● What needs to be done:
Transcribe the data exactly, pictures excluded.

● Records to use:
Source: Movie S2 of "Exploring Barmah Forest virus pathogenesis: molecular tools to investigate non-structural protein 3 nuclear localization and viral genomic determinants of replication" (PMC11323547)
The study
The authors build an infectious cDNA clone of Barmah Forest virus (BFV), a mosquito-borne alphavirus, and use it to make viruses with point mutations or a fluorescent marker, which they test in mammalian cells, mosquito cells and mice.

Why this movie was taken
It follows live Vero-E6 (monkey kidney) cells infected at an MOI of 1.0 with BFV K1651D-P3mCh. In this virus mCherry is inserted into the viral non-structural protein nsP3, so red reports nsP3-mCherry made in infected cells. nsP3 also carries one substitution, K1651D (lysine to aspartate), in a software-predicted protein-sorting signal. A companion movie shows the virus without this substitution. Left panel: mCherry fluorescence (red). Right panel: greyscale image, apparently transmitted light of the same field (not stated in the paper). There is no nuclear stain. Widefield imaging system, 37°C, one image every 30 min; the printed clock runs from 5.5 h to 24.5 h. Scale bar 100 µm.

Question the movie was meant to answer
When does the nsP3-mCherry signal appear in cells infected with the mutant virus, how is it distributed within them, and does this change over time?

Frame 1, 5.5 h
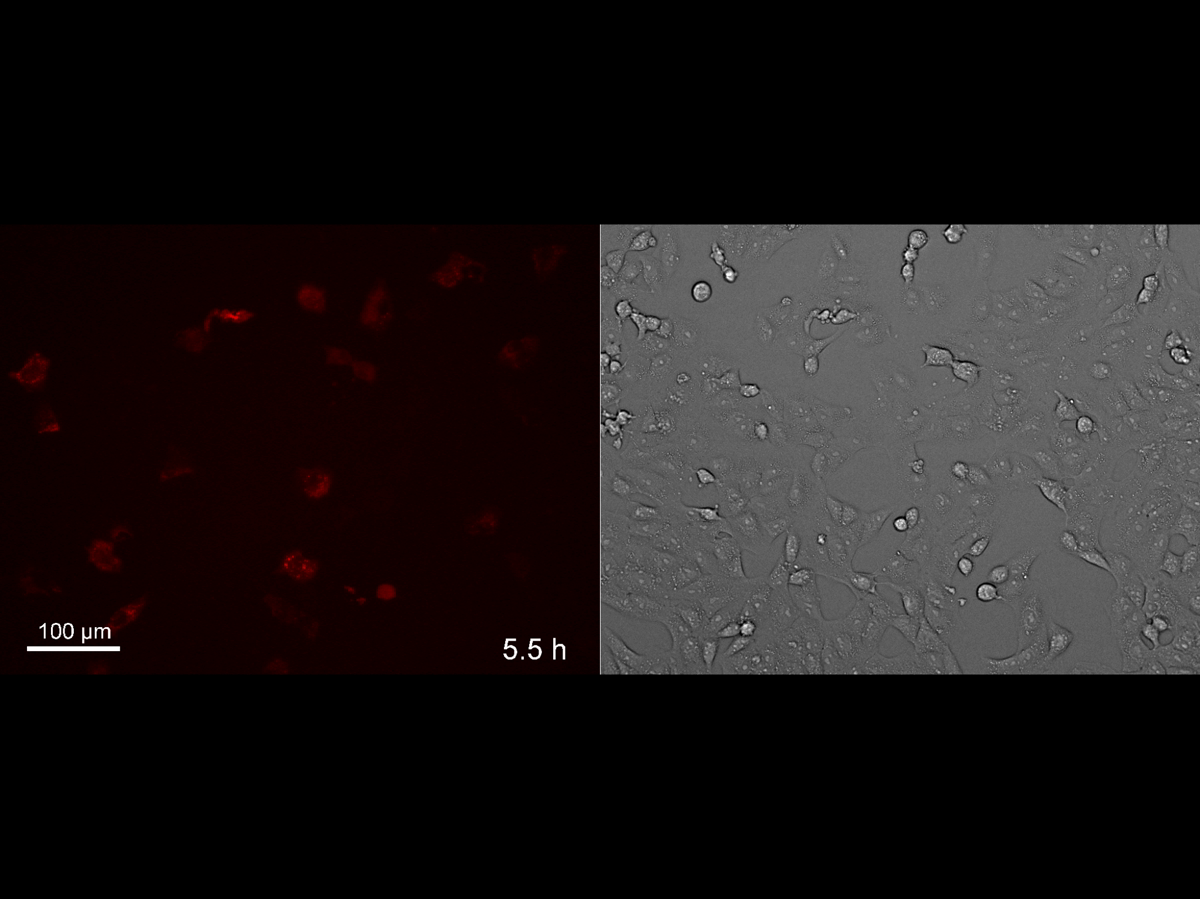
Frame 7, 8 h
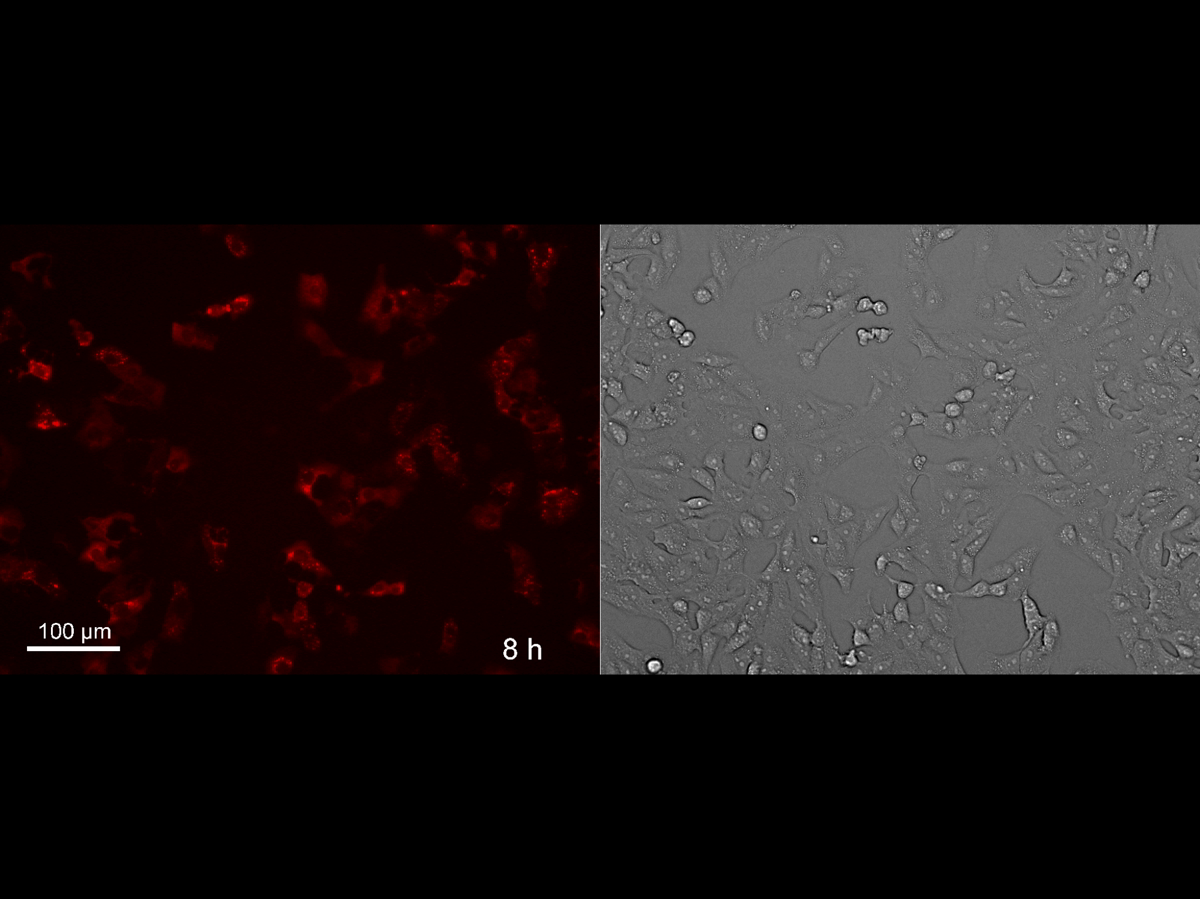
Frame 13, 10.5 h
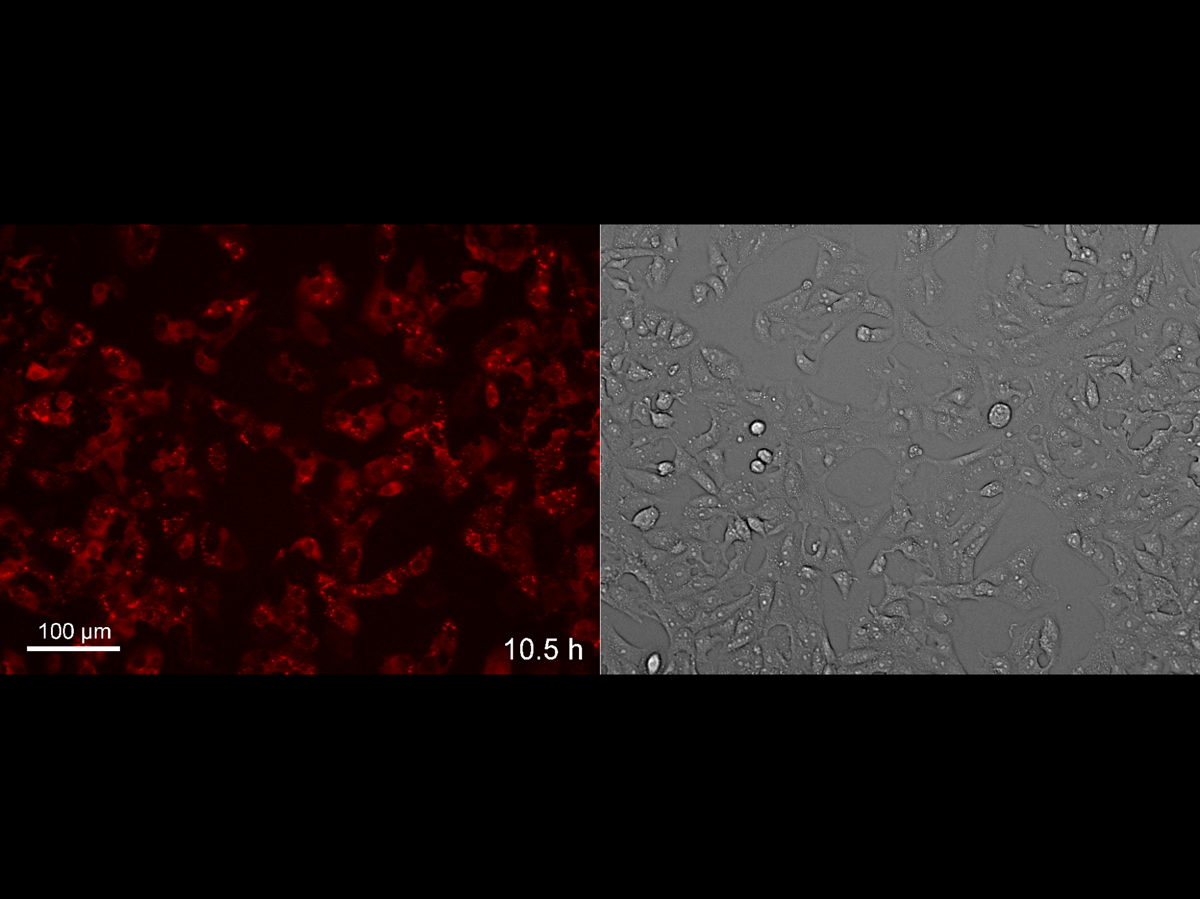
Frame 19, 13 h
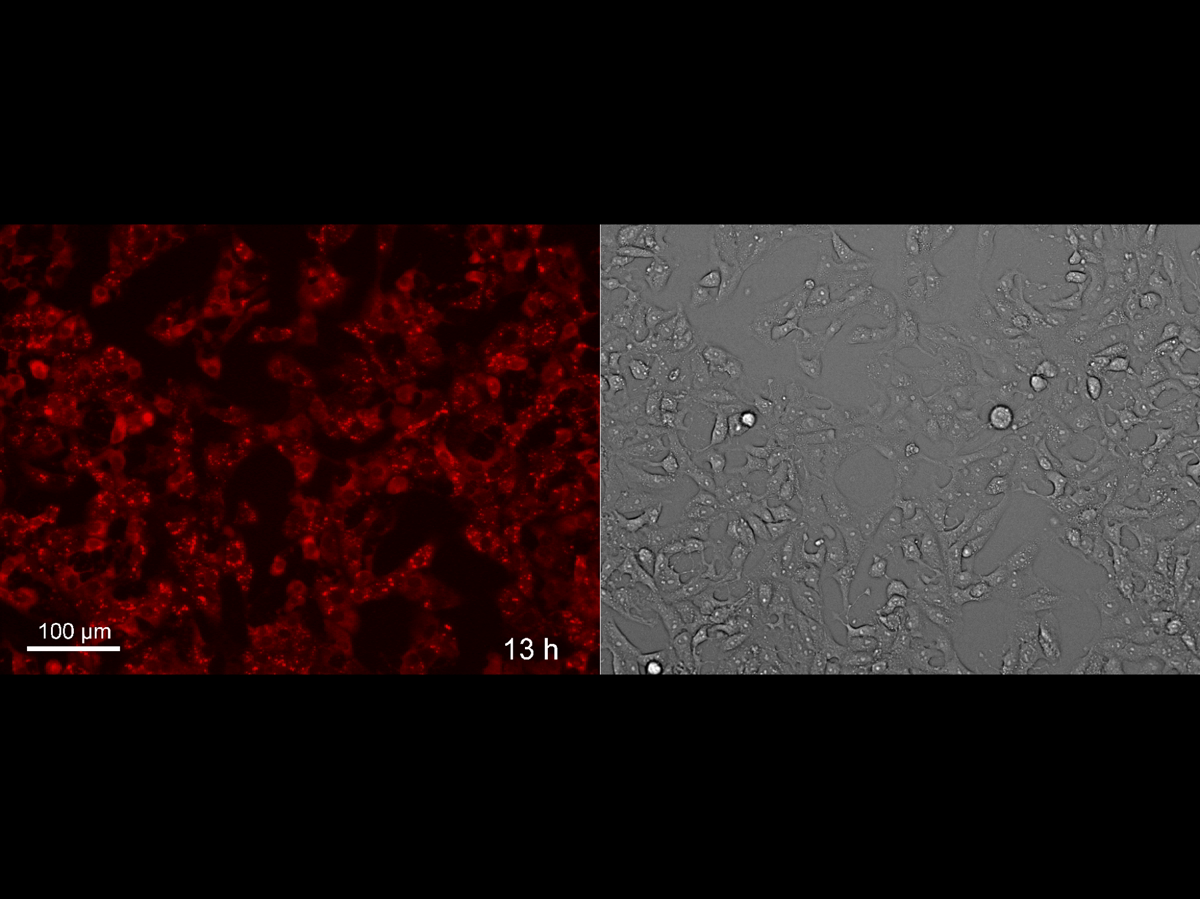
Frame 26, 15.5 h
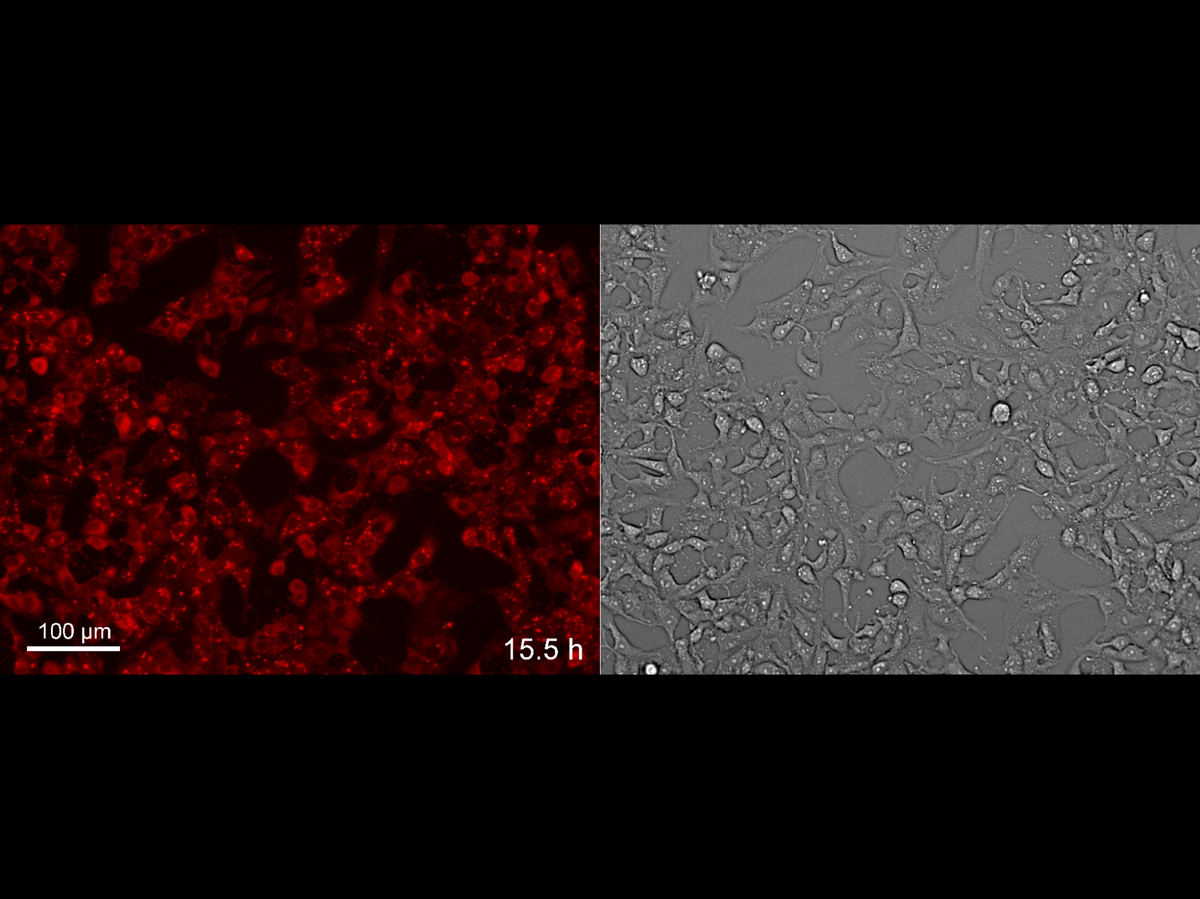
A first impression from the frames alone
NsP3 foci seem to dissolve in rounded, probably mitotic cells and reform in daughters. Seen: infected cells that round show even nsP3 signal without foci; after pairs form, daughters regain dim nuclei and puncta. The large cell had puncta at 9 h and none at 9.5 h, and did not clearly regain them while round. Established: several cytoplasmic condensates dissolve in mitosis under kinase control. Inference: nsP3 granules may obey the same host control, which would make them reversible rather than fixed aggregates. Blur through a thick round cell is the main alternative.

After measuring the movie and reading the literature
Viral protein spots fade in two rounding cells
In two of the five rounded or dividing cells measured, spots of the Barmah Forest virus protein nsP3 that were visible beforehand gave way to an even signal, but none of the five was seen to lose its spots and then regain them, and blur in a thick round cell could explain the change.

Alphavirus nsP3 forms cytoplasmic granules. The first reader proposed that these dissolve when an infected cell divides and re-form in its daughters. The deciding tests, z-stacks with a chromatin marker and a matched non-mitotic rounding control, cannot be run on these movies, and a blur simulation shows that dissolution is not needed to explain what is seen.

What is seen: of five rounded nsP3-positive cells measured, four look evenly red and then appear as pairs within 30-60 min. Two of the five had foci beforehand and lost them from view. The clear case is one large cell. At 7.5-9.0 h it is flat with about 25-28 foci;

● Solved problem:
Source: Movie S2 of "Exploring Barmah Forest virus pathogenesis: molecular tools to investigate non-structural protein 3 nuclear localization and viral genomic determinants of replication" (PMC11323547)
The study
The authors build an infectious cDNA clone of Barmah Forest virus (BFV), a mosquito-borne alphavirus, and use it to make viruses with point mutations or a fluorescent marker, which they test in mammalian cells, mosquito cells and mice.

Why this movie was taken
It follows live Vero-E6 (monkey kidney) cells infected at an MOI of 1.0 with BFV K1651D-P3mCh. In this virus mCherry is inserted into the viral non-structural protein nsP3, so red reports nsP3-mCherry made in infected cells. nsP3 also carries one substitution, K1651D (lysine to aspartate), in a software-predicted protein-sorting signal. A companion movie shows the virus without this substitution. Left panel: mCherry fluorescence (red). Right panel: greyscale image, apparently transmitted light of the same field (not stated in the paper). There is no nuclear stain. Widefield imaging system, 37°C, one image every 30 min; the printed clock runs from 5.5 h to 24.5 h. Scale bar 100 µm.

Question the movie was meant to answer
When does the nsP3-mCherry signal appear in cells infected with the mutant virus, how is it distributed within them, and does this change over time?

Frame 1, 5.5 h
Frame 7, 8 h
Frame 13, 10.5 h
Frame 19, 13 h
Frame 26, 15.5 h
A first impression from the frames alone
NsP3 foci seem to dissolve in rounded, probably mitotic cells and reform in daughters. Seen: infected cells that round show even nsP3 signal without foci; after pairs form, daughters regain dim nuclei and puncta. The large cell had puncta at 9 h and none at 9.5 h, and did not clearly regain them while round. Established: several cytoplasmic condensates dissolve in mitosis under kinase control. Inference: nsP3 granules may obey the same host control, which would make them reversible rather than fixed aggregates. Blur through a thick round cell is the main alternative.

After measuring the movie and reading the literature
Viral protein spots fade in two rounding cells
In two of the five rounded or dividing cells measured, spots of the Barmah Forest virus protein nsP3 that were visible beforehand gave way to an even signal, but none of the five was seen to lose its spots and then regain them, and blur in a thick round cell could explain the change.

Alphavirus nsP3 forms cytoplasmic granules. The first reader proposed that these dissolve when an infected cell divides and re-form in its daughters. The deciding tests, z-stacks with a chromatin marker and a matched non-mitotic rounding control, cannot be run on these movies, and a blur simulation shows that dissolution is not needed to explain what is seen.

What is seen: of five rounded nsP3-positive cells measured, four look evenly red and then appear as pairs within 30-60 min. Two of the five had foci beforehand and lost them from view. The clear case is one large cell. At 7.5-9.0 h it is flat with about 25-28 foci;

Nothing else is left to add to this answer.